*Exercise objective*: Go through the records, and copy each line in which the string "along" is present.

*Provided records*:
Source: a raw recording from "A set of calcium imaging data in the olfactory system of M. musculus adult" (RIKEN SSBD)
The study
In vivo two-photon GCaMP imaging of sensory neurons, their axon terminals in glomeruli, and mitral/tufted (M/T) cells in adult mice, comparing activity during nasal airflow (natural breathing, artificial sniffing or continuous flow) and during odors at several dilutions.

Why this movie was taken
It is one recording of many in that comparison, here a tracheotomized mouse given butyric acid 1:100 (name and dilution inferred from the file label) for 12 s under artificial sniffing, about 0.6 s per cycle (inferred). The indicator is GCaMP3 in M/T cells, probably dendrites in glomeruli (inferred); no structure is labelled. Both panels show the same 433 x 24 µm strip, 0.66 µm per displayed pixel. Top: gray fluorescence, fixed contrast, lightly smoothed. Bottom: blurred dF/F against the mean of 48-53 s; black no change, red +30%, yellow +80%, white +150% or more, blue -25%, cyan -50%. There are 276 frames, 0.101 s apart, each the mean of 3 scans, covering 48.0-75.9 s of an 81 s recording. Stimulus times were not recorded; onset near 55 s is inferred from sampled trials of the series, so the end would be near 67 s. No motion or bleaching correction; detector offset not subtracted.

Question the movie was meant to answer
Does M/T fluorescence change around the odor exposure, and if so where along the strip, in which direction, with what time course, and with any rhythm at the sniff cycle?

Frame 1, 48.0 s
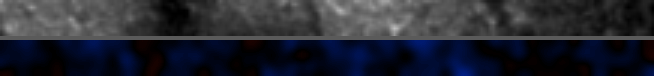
Mitral and tufted cells are the output neurons of the olfactory bulb. In mice, each sends its apical dendrite into a single glomerulus, where axons of sensory neurons sharing one odorant receptor release glutamate onto it. Depolarization opens calcium channels, and GCaMP3 brightens as it binds the calcium that enters. Periglomerular and granule cells inhibit the same neurons, so an odor can either raise or lower their calcium. Airflow matters too: it delivers odor in pulses, and many sensory neurons also respond to its mechanical pressure. Tracheotomy separates breathing from nasal flow, so the artificial sniff sets the rhythm here, and the butyric acid to come tests how odor drive adds to it.

The cells are now at rest, before the inferred odor onset. The resting indicator fills broad, mottled territories, probably dendritic tufts of neighboring glomeruli, divided by a dim gap that may be a vessel or tissue with little indicator. Calcium sits at or slightly below its 48-53 s mean across most of the strip, with only faint, scattered patches above it. This could be a low phase of the sniff cycle, but noise or slight movement would look similar, and one frame cannot show a rhythm.

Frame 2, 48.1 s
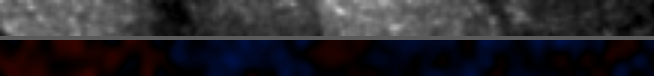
The mitral and tufted cells are still at rest, but calcium in the broad territory before the dim gap has moved from slightly below its 48-53 s mean to slightly above it. Most of the tissue beyond the gap stays at or a little below its mean, apart from a small raised patch in the middle of the strip and fainter ones near the far end. The shift is well under 30% and has lasted only one frame, so it does not yet count as a response.

That the shift stops near the gap would fit a glomerulus acting as a unit: sister cells share one set of sensory axons and excite one another through dendritic coupling, so their tufts tend to rise together. An artificial sniff could be pushing this glomerulus earlier or harder than its neighbors. Slight tissue movement or noise could do the same. If airflow is the cause, the rise should return about every 0.6 s.

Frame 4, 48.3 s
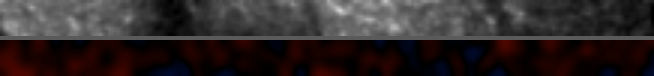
Mitral and tufted cell calcium has now edged above its 48-53 s mean along most of the strip, still before the inferred odor. The territory before the dim gap stays slightly raised, while the tissue beyond it, below its mean 0.2 s ago, has moved patchily to or above it, leaving a few low spots. This weakens my earlier idea of one glomerulus acting alone: the cells may share a rise that reached the first territory about one frame sooner.

A sniff would probably act this way, because one pulse of airflow reaches many receptor types together, and glomeruli often differ in phase. GCaMP3 is slow, with a decay lasting a large part of a 0.6 s cycle or longer, so it would blunt any sniff rhythm into a small ripple like this. The change is still well under 30%, however, and fine texture shifts slightly between frames, so tissue movement remains a rival. A fall and repeat on the sniff cycle would favor airflow.

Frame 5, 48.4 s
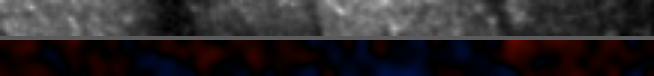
The mitral and tufted cells are still at rest, and the slight strip-wide rise is now ebbing unevenly. Calcium in the bright middle territory has already fallen about 2% below its 48-53 s mean, and in the first territory it has dropped from about 4% above its mean to about 1%. The dimmer tissue beside the gap and the far territory are still about 2% above theirs.

These steps are small, only about twice the random flicker of a whole territory, so this frame alone proves little. But GCaMP3 could follow a fall of this size: in beating heart cells its fluorescence decayed in about 0.2 s (PMC4630588). Sensory drive lapsing between sniffs, with glomeruli at slightly different phases, would look like this. Slight tissue movement remains a rival, and 0.4 s is less than one inferred cycle and cannot show a repeat.

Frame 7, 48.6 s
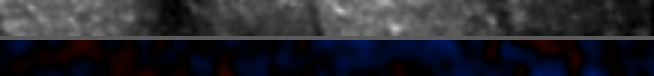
The mitral and tufted cells remain at rest, but calcium in the bright middle territory has now stayed below its 48-53 s mean for three frames, about 0.2 s, reaching about -6% at 48.5 s. Most of the strip dipped with it then, by 2-3%. The first territory has since returned to a patchy mix around its mean, while much of the middle stays low.

A dip this long, and several times deeper than the random flicker of a whole territory, is hard to put down to noise. The strip was also low at 48.0 s, roughly one inferred sniff cycle ago. The cells could be losing calcium between air pulses, when sensory drive is weakest, with glomeruli recovering at different phases. But a small shift in focal depth would also dim tissue together, and one return cannot establish a rhythm.

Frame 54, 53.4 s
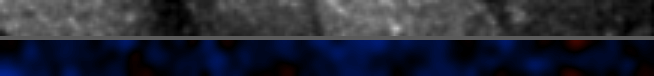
The mitral and tufted cells are still at rest before the inferred odor, but a sniff rhythm is now clear. Since 48 s their calcium has risen and fallen about every 0.6 s, through some nine cycles, by about 5% either side of the mean in the middle territory and 2-4% elsewhere. There is no sustained rise or suppression, and at 53.4 s the whole strip is in a trough.

The order within a cycle also repeats. The middle and first territories rise almost together, the far territory follows by about 0.04 s and the dimmer tissue beside the gap by about 0.1 s. The repeat rules out noise and matches the inferred sniff. Airflow is probably driving sensory axons in several glomeruli at slightly different phases; in other mice, sensory terminals and mitral and tufted cells follow the sniff without odor, and part of that drive is thought to be mechanical (PMC7378796).

The fall from crest to trough takes 0.2-0.3 s, within reach of GCaMP3. Focal movement may still add to it, though one shared displacement would not by itself make one territory lag. This ripple is the background for judging any odor response.

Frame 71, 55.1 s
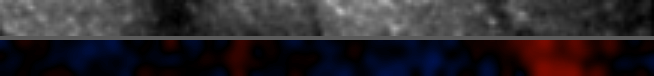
Mitral and tufted cells in the dim far territory may now be starting to respond to butyric acid. Their calcium, near its mean at 55.0 s, rises one frame later to about +10%, above any crest it has reached since 48 s, while the first and middle territories are a few percent below their means.

The timing also differs from the sniff ripple. In the cycle just past, the far territory rippled like its neighbors: it fell to about -7% at 54.7 s and returned to +2% by 54.9 s, a swing close to the middle's, which troughed at 54.6 s and peaked at 54.8-54.9 s. Now it climbs while they sink toward their next trough. A focal shift should not so strongly favor one territory.

Odor reaching sensory neurons whose receptor binds the acid would probably excite just their glomerulus. In other work, glomeruli most sensitive to carboxylic acids cluster in one region of the dorsal bulb (PMC9352350). The timing matches the inferred onset, but one frame is not enough: an odor response should persist or grow over coming sniffs.

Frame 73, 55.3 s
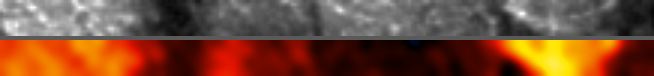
Mitral and tufted cells are now clearly responding, almost certainly to butyric acid. Calcium in the far territory climbs from a faint rise at 55.1 s to about +50% one frame later and roughly +80% now. The first territory starts about 0.1 s later, going from slightly below its mean to about +50%. A patch between the dim gap and the middle reaches about +30%, while the bright middle territory only returns to its mean.

The far onset was therefore real, but several glomeruli are recruited. The staggered start probably reflects receptors with different sensitivity to the acid: better-matched sensory axons reach firing threshold sooner as odor builds in the nose. The rise stops sharply at a curved rim of bright processes in the far territory, as expected if tufts are confined to one glomerulus. The middle probably gets weak input, or excitation balanced by inhibition. Focal movement could hardly skip it while raising both sides. Whether the response follows each sniff remains open.

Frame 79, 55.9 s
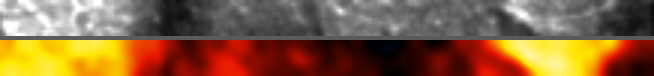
Mitral and tufted cells now show two response modes. In the first territory, calcium follows what looks like the sniff: it peaks near +65% at 55.4 s, halves to about +30-35% by 55.7 s, then climbs to roughly +80% now, higher than before. The patch beyond the dim gap swings more weakly and later, still at its low at 55.8 s when the first territory is already climbing. The far territory dips only to about +75% at 55.7 s and now exceeds +95%.

The spacing fits the inferred 0.6 s cycle, so odor is probably arriving in pulses, with sensory drive to the first glomerulus lapsing between them. Slow indicator decay alone cannot explain the far territory's high baseline, because the same GCaMP3 falls quickly in the first. More likely, better-matched receptors keep that glomerulus driven between sniffs, perhaps helped by lasting excitation among its sister cells.

The middle territory slips slightly below its mean at 55.6-55.8 s, then recovers. That resembles its resting ripple, so it is not yet evidence of odor inhibition. Focal movement may add to these shared dips, and one cycle needs repeating.

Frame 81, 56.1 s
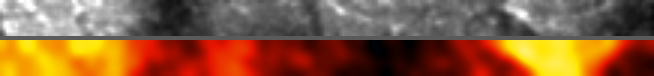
The first and far glomerular territories have both passed the crest of their second odor-driven swing. The far one turned first: its mitral and tufted cell calcium peaked above +95% at 55.9 s and has eased across the territory to about +83%. The first held near +80% through 56.0 s, then slipped patchily to about +65-70%. Its crest comes about 0.6 s after the one at 55.4 s, supporting one pulse of excitation per sniff. The fall probably begins as sensory release wanes between pulses, perhaps hastened by periglomerular inhibition.

The patch beyond the dim gap is still climbing, from about +25% at 55.9 s to about +35%, while its two stronger neighbors fall. Stray light from the first territory, or a focal shift dimming everything together, would not produce that. The patch may belong to another glomerulus with less sensitive receptors, whose input arrives later in each sniff; its lag at rest suggests it is also simply a late-phase glomerulus.

The middle stays within about 10% of its mean, so weak or balanced input still fits.

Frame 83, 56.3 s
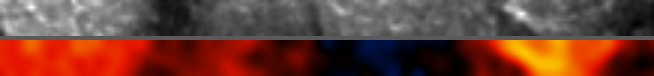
The glomeruli have entered the trough between sniffs one after another, and this time the far territory falls strongly too. Its mitral and tufted cell calcium, the first to turn down, has dropped from above +95% at 55.9 s to about +55%. The first territory goes from about +65-70% to +35% in 0.2 s, and the patch beyond the dim gap, last to turn, from about +35% to +20%. The "plateau" was therefore really a train of sniff pulses on a high baseline.

The low comes about 0.6 s after the one near 55.7 s, giving the repeat I wanted and favoring pulsed sensory release. The far glomerulus probably keeps more drive between pulses.

The middle again dips to its mean or slightly below, as in the last trough. Lateral inhibition could do this, but so could the resting ripple. A shared focal shift may contribute, but it would not make three territories turn down in sequence, and the first territory's larger proportional loss also argues against uniform dimming.

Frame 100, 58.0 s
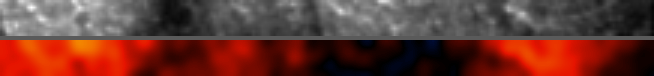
Over the last three sniffs, the far glomerulus has lost much of its sustained drive, while the first territory keeps responding to each pulse. Far mitral and tufted cell calcium now crests at about +60%, down from above +95%, and sinks to about +30-35% in the troughs, down from +55%. The first territory has softened only a little: its crests have settled from about +80% to +65%, and its troughs stay near +30%. Bleaching or slow drift should not favor one glomerulus so strongly. Sensory neurons there may be adapting to near-continuous activation, or periglomerular inhibition may be reducing release from their axons. In other mice, habituation to a 30 s odor appeared to arise mainly in the sensory neurons, because glomeruli still answered stimulation of the olfactory nerve (PMC4585128).

Within the latest sniff, the far territory rises first, at 57.6 s, the first territory one frame later, and the patch beyond the dim gap peaks last, at 57.8-57.9 s. That order matches the odor onset and fits better-matched receptors firing sooner. The middle dips slightly, then rises to about +8%, showing a sniff ripple but no sustained suppression. The fast shared falls may still include focal movement.

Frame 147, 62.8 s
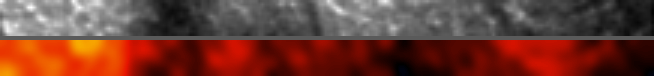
The far glomerulus has kept adapting and now responds mostly in pulses, while the first territory has held steady for about 5 s. Far mitral and tufted cell calcium crests near +40% and sinks to about +12-15%, against +60% and +30-35% earlier. Its swing per sniff has hardly changed since then, at about 26-28%, so mainly the drive between pulses has been lost. Sensory neurons there have probably become less sensitive, firing only when odor peaks, though stronger presynaptic inhibition could do the same. Falling odor supply seems unlikely, because the first territory still swings from roughly +27% to +65-70%.

The order within a sniff survives adaptation: the far territory rises at 62.4 s, the first mainly a frame later, and the patch beyond the dim gap last, still raised at 62.8 s. The middle is being recruited slowly. Its crests have grown from about +8% to +15% and its troughs now stop at or just above its mean, which argues against sustained suppression, though scattered light from its bright neighbors is too early and too fast-adapting to explain the growth. Focal movement may contribute to the shared fast falls.

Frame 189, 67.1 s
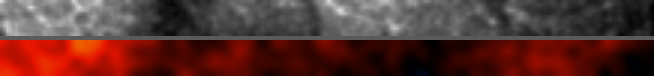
The glomeruli are still being driven by butyric acid up to about its inferred end, and adaptation in the far glomerulus has nearly levelled off. Far mitral and tufted cell calcium still sinks to about +13% between sniffs, as at 62.8 s, and crests only a little lower, near +36%. Its receptors probably now signal mainly the peak of each odor pulse, with little left to lose between pulses. The first territory swings from about +21% to +56%, down from crests of +65-68% near 63 s, so it may be adapting too, only later and less.

The firing order also holds. The far territory jumps within one frame at 66.7 s, the first crests at 66.8-66.9 s, and the patch beyond the dim gap reaches its weaker peak, about +20%, at 67.0 s, while the other two are already falling. A focal shift alone would hardly produce those opposite changes. The decline at 67.1 s arrives on the sniff schedule, so it does not yet show odor offset; a missing next pulse would.

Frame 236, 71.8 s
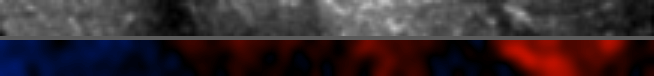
The odor drive has ended in both glomeruli, and the far one has since fallen silent and begun pulsing again. The pulse due at about 67.3-67.5 s never arrives. Mitral and tufted cell calcium in both territories decays to its pre-odor mean by about 67.6 s, which puts offset about 12 s after the 55.1 s onset, matching the exposure. The far glomerulus then shows no more than its resting ripple, around or slightly below its mean, until about 69 s. From 69.2 s its pulses return and grow with each sniff, cresting near +9%, +15%, +21%, +26% and, at 71.6 s, +30%.

That silent gap argues against lingering acid simply holding the response up. Sensory neurons could be regaining sensitivity while traces of acid remain, or odor exposure could have left the glomerulus more responsive to airflow or released it from inhibition. In other mice, mitral and tufted glomeruli show post-odor activity that sensory adaptation alone does not explain (PMC13066794).

The first territory sinks to roughly 10% below its mean and loses most of its resting ripple, while the middle still ripples up to about +12%. Sensory neurons too adapted to follow airflow would probably explain both; in other work, suppressed mitral and tufted calcium nearly always came with reduced glutamate input (PMC8059884). Lingering inhibition or hyperpolarization remains possible, and focal drift could lower the baseline too.

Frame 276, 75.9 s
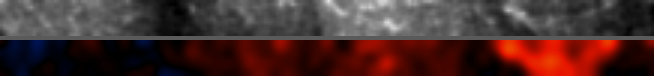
The far glomerulus's renewed pulsing has stopped growing but persists almost 9 s after the inferred odor end, while the first is recovering toward rest. Far mitral and tufted cell calcium has crested near +30% at every sniff since 71.6 s, sinks to about +8% at 75.6 s and crests again at 75.8-75.9 s. Before odor it rippled too, but only about a third as strongly.

Its timing has also changed: during odor it led the middle by about 0.1 s, but now the two rise almost together, as they nearly did at rest. That makes airflow drive enhanced by the odor exposure a real candidate. Sensory neurons recovering while slowly clearing acid drives them weakly would also fit, since weak odor drive can act later in the sniff. Simple washout would shrink the pulses, and they have not shrunk.

In the first territory, the undershoot has roughly halved and a faint ripple has returned, near the mean at the latest crest and below it between crests. That favors a temporary after-effect, such as adaptation or inhibition, over lasting focal drift. The middle swings from slightly below its mean to about +12%, and the patch beyond the gap still lags. Weak ripples shared this widely may include movement; the far pulse is too large and confined for movement alone.

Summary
Mitral and tufted cells pool input from sensory axons in a glomerulus, and their calcium reports the balance of that drive and local inhibition. From 48 to 55 s they stayed near baseline with a small, ordered ripple every 0.6 s. The far territory then rose at 55.1 s and the first at 55.2 s, reaching about +95% and +80% by 55.9-56.0 s. A patch beyond the dim gap responded more weakly and latest in each cycle; the bright middle was recruited only slowly, its crests growing to about +15%. Excitation came in pulses about 0.6 s apart, the far glomerulus leading. It initially stayed high between pulses, but its troughs fell from +55% at 56.3 s to about +13% by 62.8 s, probably through sensory adaptation or presynaptic inhibition. The pulse due near 67.4 s was missing, and both strong territories returned to their means by 67.6 s. The first then undershot by about 10% and largely lost its ripple, recovering only near 75 s. The far glomerulus was quiet until about 69 s, then pulsed again with growing strength, levelling at +30% from 71.6 s to the end.

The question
The movie answers it well for place, direction and time course. Fluorescence rises strongly in the first and far territories, weakly in the patch, and little in the middle; 48.6 and 55.9 s show the contrast. Pulsing from 55.1 s to the missing pulse near 67.4 s matches the stated 12 s exposure. A rhythm near 1.66 Hz is present before, during and after odor. Three other trials of the same strip show the same ripple, onset, adaptation, undershoot and delayed return, so these are not chance movements of one trial. The first territory's undershoot is the only lasting decrease. Without a stimulus or sniff trace, onset, offset and absolute phase remain inferred, and without a blank-air trial an effect of odor delivery itself is not excluded. Movement in depth could still add to the weak ripples, and unsubtracted offset makes amplitudes hard to compare between territories.

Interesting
1. The far glomerulus falls silent after odor, then starts pulsing again about 2 s later and grows over five sniffs (69.2-71.6 s). Recovery of sensory neurons facing residual acid, odor-enhanced airflow responses, or release from inhibition could cause it. I am confident in the gap and return, which repeat across trials, but not in the cause. Measure nasal odor with a photoionization detector, pause sniffing or switch to continuous flow after offset, and compare dilutions and blank air.

2. Odor changes the far glomerulus's timing as well as its size: it lags the middle by about 0.04 s at rest, leads it by about 0.1 s during odor and nearly coincides with it afterwards. It also loses drive between sniffs but keeps its pulses, which could preserve sniff timing while discarding steady background. I am confident of both changes, unsure of their site. Image sensory axon calcium and glutamate release under the same sniffs, with and without GABA-B block.

3. The first territory falls about 10% below baseline and stops following airflow while its neighbors still ripple (71.8 s). Adapted sensory input would explain both; lateral inhibition or intrinsic hyperpolarization could contribute. I am fairly confident of the undershoot, less of its cause. Repeat with motion correction and a calcium-insensitive label, record membrane potential, and silence local interneurons.

*Response box*:
Does M/T fluorescence change around the odor exposure, and if so where along the strip, in which direction, with what time course, and with any rhythm at the sniff cycle?
Mitral and tufted cell calcium has now edged above its 48-53 s mean along most of the strip, still before the inferred odor. The territory before the dim gap stays slightly raised, while the tissue beyond it, below its mean 0.2 s ago, has moved patchily to or above it, leaving a few low spots. This weakens my earlier idea of one glomerulus acting alone: the cells may share a rise that reached the first territory about one frame sooner.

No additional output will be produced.